Q. Is it possible to set incoming cookies’ value to empty using a campaign or site variation?

A. Yes, an origin campaign can set a cookie value to empty.

Q. How does SiteSpect quantify their revenue impact for the customer? For example, can you determine the amount of additional revenue a campaign generated, and how would you do it?

A. There are many ways to quantify the revenue impact of a SiteSpect campaign. You can measure the revenue at checkout and compare the variation to the control, or you can quantify risk avoidance if you see sales drop off in one variation. For most clients we implement a series of metrics triggered on different URL and page content to capture conversion and revenue, and use report segmenting to identify winners and quantify revenue impact.

Q. Do clients ever do “operational tests,” where they will benchmark how long a UI / UX test will take to build internally versus externally?

A. Yes, several SiteSpect customers have done this. In these assessments the outcome was that StieSpect’s team could build the test either as quickly or quicker, and that they would get to the test sooner than an internal dev team would.

Q. What are some examples of tests you might run using Visual Editor to impact conversion rate?

A. The options are endless.

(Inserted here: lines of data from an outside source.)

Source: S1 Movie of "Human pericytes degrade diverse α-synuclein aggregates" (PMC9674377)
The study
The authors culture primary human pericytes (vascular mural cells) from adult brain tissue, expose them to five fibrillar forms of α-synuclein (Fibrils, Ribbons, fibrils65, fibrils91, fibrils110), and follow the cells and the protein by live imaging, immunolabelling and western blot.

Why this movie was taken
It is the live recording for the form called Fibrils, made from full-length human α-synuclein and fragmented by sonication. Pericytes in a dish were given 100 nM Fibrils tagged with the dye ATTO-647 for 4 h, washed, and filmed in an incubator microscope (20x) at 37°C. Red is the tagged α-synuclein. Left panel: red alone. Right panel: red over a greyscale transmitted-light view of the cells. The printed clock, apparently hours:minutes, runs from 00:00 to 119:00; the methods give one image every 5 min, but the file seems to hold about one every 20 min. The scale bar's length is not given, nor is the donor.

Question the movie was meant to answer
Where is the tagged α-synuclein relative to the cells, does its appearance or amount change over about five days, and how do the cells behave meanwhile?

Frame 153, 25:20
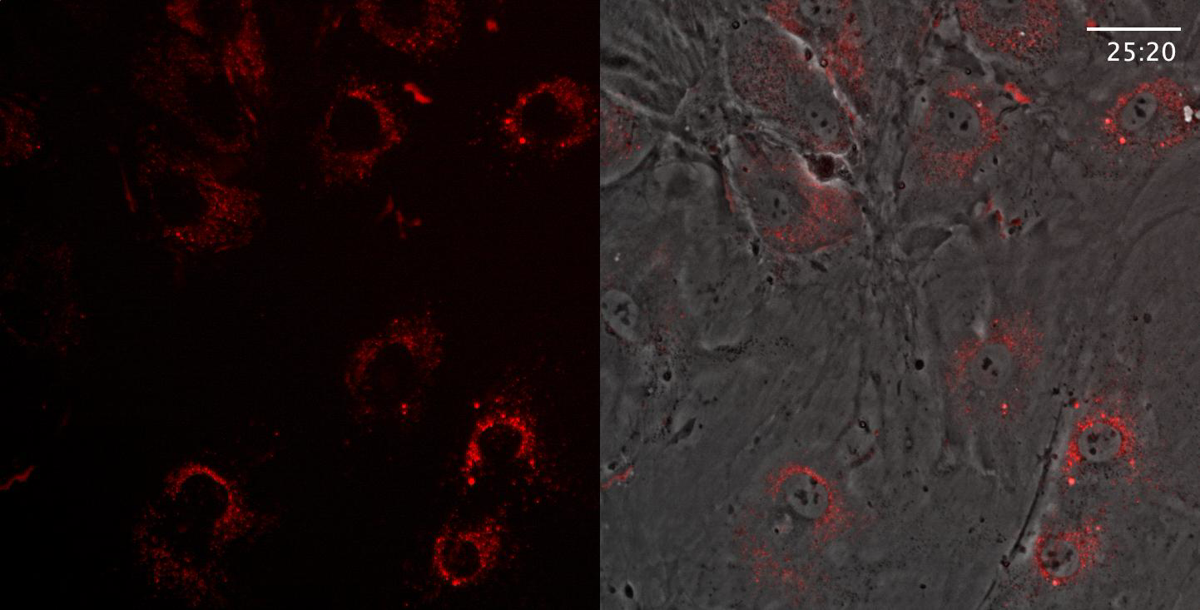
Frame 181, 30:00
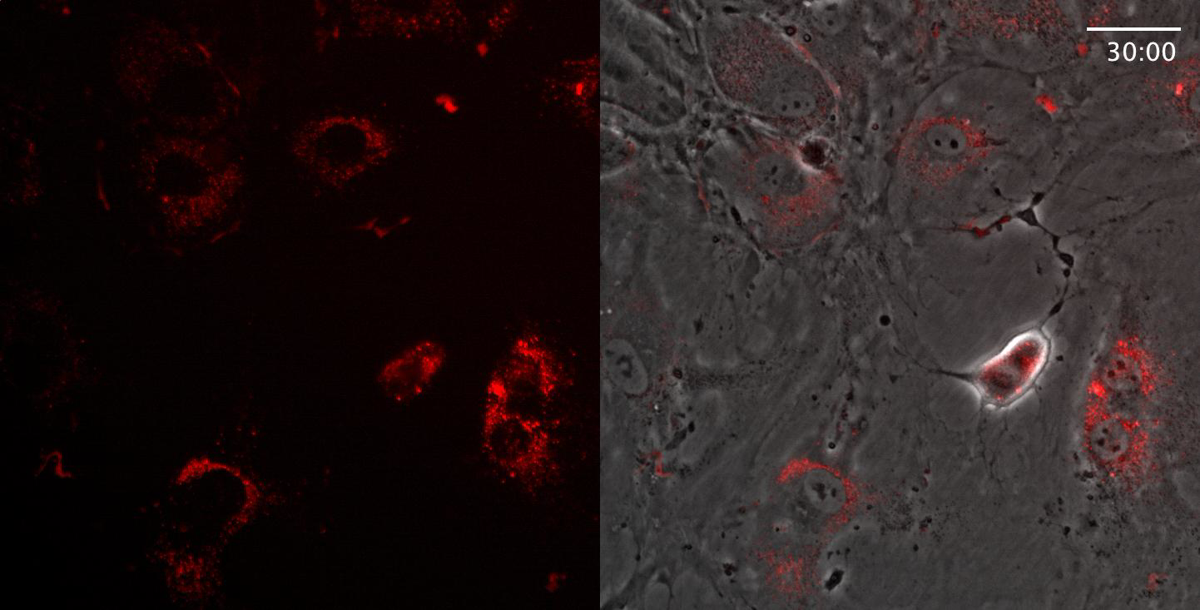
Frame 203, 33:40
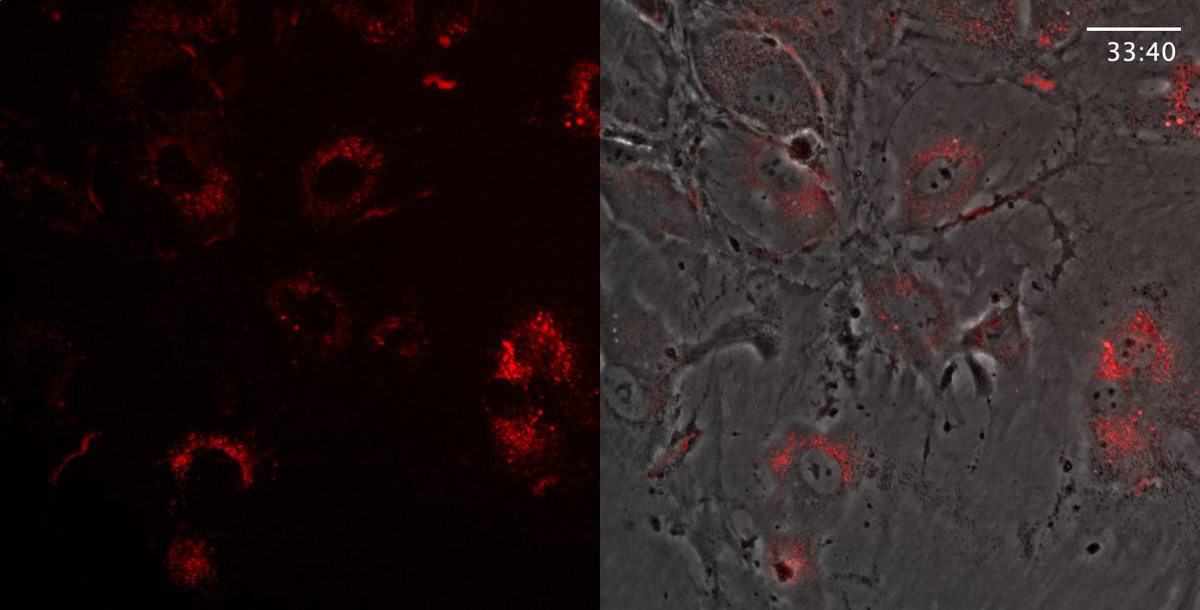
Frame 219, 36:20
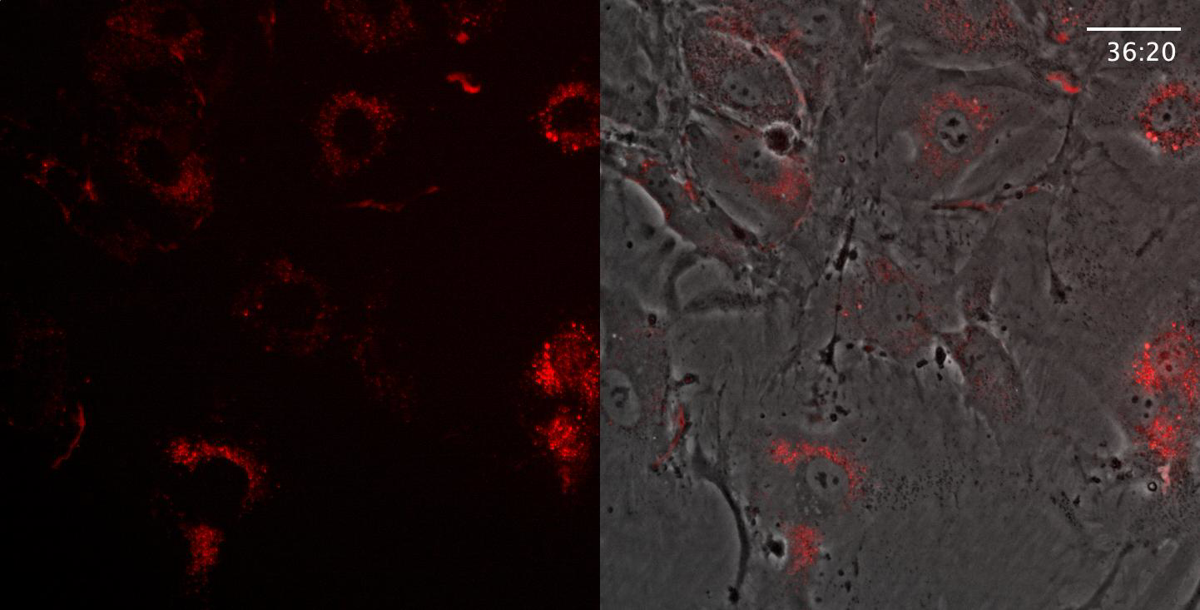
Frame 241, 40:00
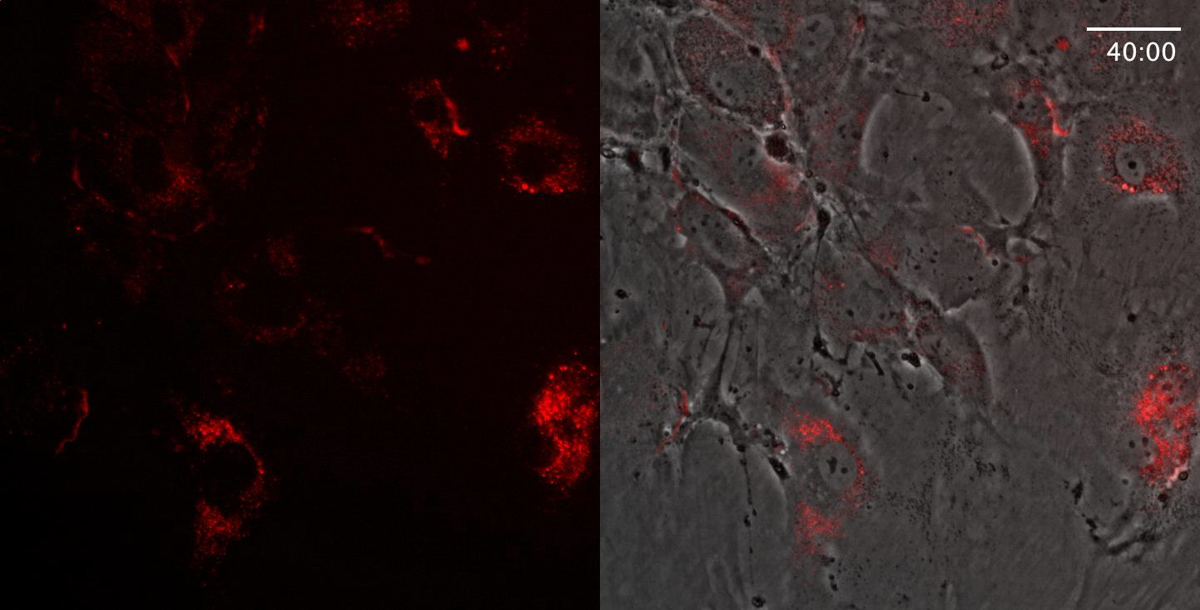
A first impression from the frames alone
The detached body behaves as a soft, folding strand under cell traction and keeps its label for four days. Seen: after joining, the body is elongated. It becomes S-shaped around the neighbouring division (37:20-40:00), then hooked and compact (45:00-57:40), and lengthens again by 119:00. It keeps a constant total from about 25 h while cells fade. A rigid clump should not fold like this. Inference: fibrils may coat a flexible carrier such as cell-assembled matrix, a retraction-fibre remnant or a membrane tube. From other work, α-synuclein fibrils bind heparan sulphate proteoglycans, so matrix capture is plausible. It would form a reservoir that adjacent pericytes do not visibly clear.

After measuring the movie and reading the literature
Tagged α-synuclein forms a bendable, long-lasting strand
In one dish of human brain pericytes, a strand of dye-tagged α-synuclein joined from two pieces, moved with its surroundings, folded and partly unfolded, and kept its dye for four days while the tagged protein in the field as a whole faded.

The claim that most needs testing, that cell traction folds the strand, is not shown. Texture strain along the strand does not predict its lengthening in either of two strands (rho 0.04, null 0.11), and no force, surface or matrix test can be made on a movie.

What is seen is clear but rests on two strands in one dish. In S1 two labelled pieces meet at about 17-20 h, and the joined body is followed in every kept frame to 119 h. It is straight at 20 h, S-shaped by 36 h, hooked at 44 h, doubled up at 48-66 h, and longer again by 119 h. Its major axis goes from about 43 to 23 and back to 32-36 pixels at an area near 200-237 pixels. An apparent loss of label at 37-41 h was segmentation splitting. A second strand goes from hairpin to straight.

The body's total is flat, rising about 7%, while red summed over the field falls about threefold. Simple bleaching is therefore unlikely to explain most of that fall, though unquenching could hide some, and cells divide and leave. The second strand's total rises by about 40%, a warning that these totals are not calibrated.

Both strands move with the texture around them (r 0.31-0.59), not with distant texture or each other. Shape changes more when the surroundings move more, weakly for the body and more strongly for the second strand, but both slow with time. During a neighbour's division a retraction fibre reaches the body, which stays outside that cell. Carriage by the surroundings is supported; folding by traction and extracellular location are inferred.

A carrier is not required: fragments are short (Fig 1A), so the body is already a multi-fibril assembly that may bend by itself.

In the other movies a folding strand appears in 0 of 4 viewed; a compact body with lasting label was tracked in S2, and similar ones seen by eye in S3 and S5.

The paper partly has this. It reports elongated fibres at late times, and S1 Fig shows long, curved, branching strands at 2 days with Fibrils but not with monomer. Their live movement, joining and lasting label are what is left, beside known surface sticking and membrane clustering. I rate it a new case of a known kind, of moderate interest. Surface quenching with fibronectin, heparan sulphate and membrane staining would decide.

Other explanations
1) Self-cohesive assembly of sonicated short fibrils with no carrier. For: fragments are short (Fig 1A), and two pieces joined. It undercuts 'a rigid clump should not fold, so a flexible carrier is needed'. Not excluded (about 35%). 2) Intracellular, inside a thin cell process. For: from about 80 h it overlies a cell body with no visible boundary; Fig 1K shows other α-syn internalised at 24 h. Against: stays outside the rounded cell and keeps one identity as perinuclear rings pass. About 20%. 3) Projection of a stiff curved rod. For: single-plane imaging, and the failed strain test leaves the cause of the fold open. Against: straight, S, hook and doubled outlines, area conserved, width up when compact. About 10%. 4) Drift, focus or segmentation: drift rejected; splitting found and corrected; focus may explain the rises in total. Under 5% for the shape change. 5) Flat label from clipping or unquenching: clipping small; unquenching cannot be excluded.

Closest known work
Nearest opened: PMC9674377 (source; passages and figures): the same strands as fixed end points, including curved branching ones at 2 days; left as new is their live behaviour only (2 strands, 1 movie). PMC7837481 (opened by passages): PFFs stick to cell surfaces and must be removed or quenched to judge uptake; no strands followed for days. PMC7091477 (opened by passages): the same five polymorphs bind and cluster on neuronal plasma membrane; no folding strand. Listing only: PMC5566500, PMC12501064 (heparan sulphate in α-syn uptake); PMC8471655, PMC4539566 (viscoelastic or force-bearing fibronectin matrix); PMC9924949 (medin amyloid and vascular smooth muscle matrix). No paper found on live folding of an α-syn strand, but only seven title and abstract searches.

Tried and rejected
Folding driven by local stretch along the body: tested in both strands and not supported (coarse patches, one-pixel steps, 223-247 left out for the body because of splitting, so a weak negative that misses the division). Division as the cause of the fold: not shown; S-shaped already at 36.3 h, tightest at 44-48 h. Stage drift. Loss of half the label at 37-41 h: segmentation (32 against 40). Clipping. Correlation from the body's own image: masked, r falls from 0.82/0.90 to about 0.5 but stays above null. A first flow script failed.

You can use the Visual Editor to insert messaging that instills confidence, security, and trust near Add to Cart or Purchase buttons, you can change your Calls to Action, or introduce new or different featured items. For more ideas, you can browse our blogs and use cases.

Q. Will we need to keep up with the latest APIs, or is there a backwards capability guarantee that existing APIs will still be maintained despite any updates?

A. As a company we try to avoid breaking changes in both our admin and engine APIs. In the rare case a breaking change is introduced, there will be an advanced warning of at least 6 months.

Q. How do you set a custom variable using the Engine API?

A. You can set a custom variable with Engine API the same way as you would a standard metric, but the “CustomCaptureValue” would include the string / custom variable.

Q. Does SiteSpect work with my CDN?

A. Yes, SiteSpect works with all CDNs, including Akamai, Cloudflare, Fastly, StackPath, Amazon CloudFront, Microsoft Azure. We can integrate with whichever CDN you use.

Q. What are some low-cost heat mapping or recording tools that are popular with SiteSpect customers?

A. Many clients use HotJar and Crazy Egg along with SiteSpect. These tools are usually priced per page view.

Q. Do any customers do any type of weather integration?

A. Yes, we can integrate this as part of a professional service engagement. We do find some clients wish to use weather applications tied to state or zip codes and target those areas with different types of outerwear products during very specific weather conditions. Clients can also execute weather integration using the Admin API.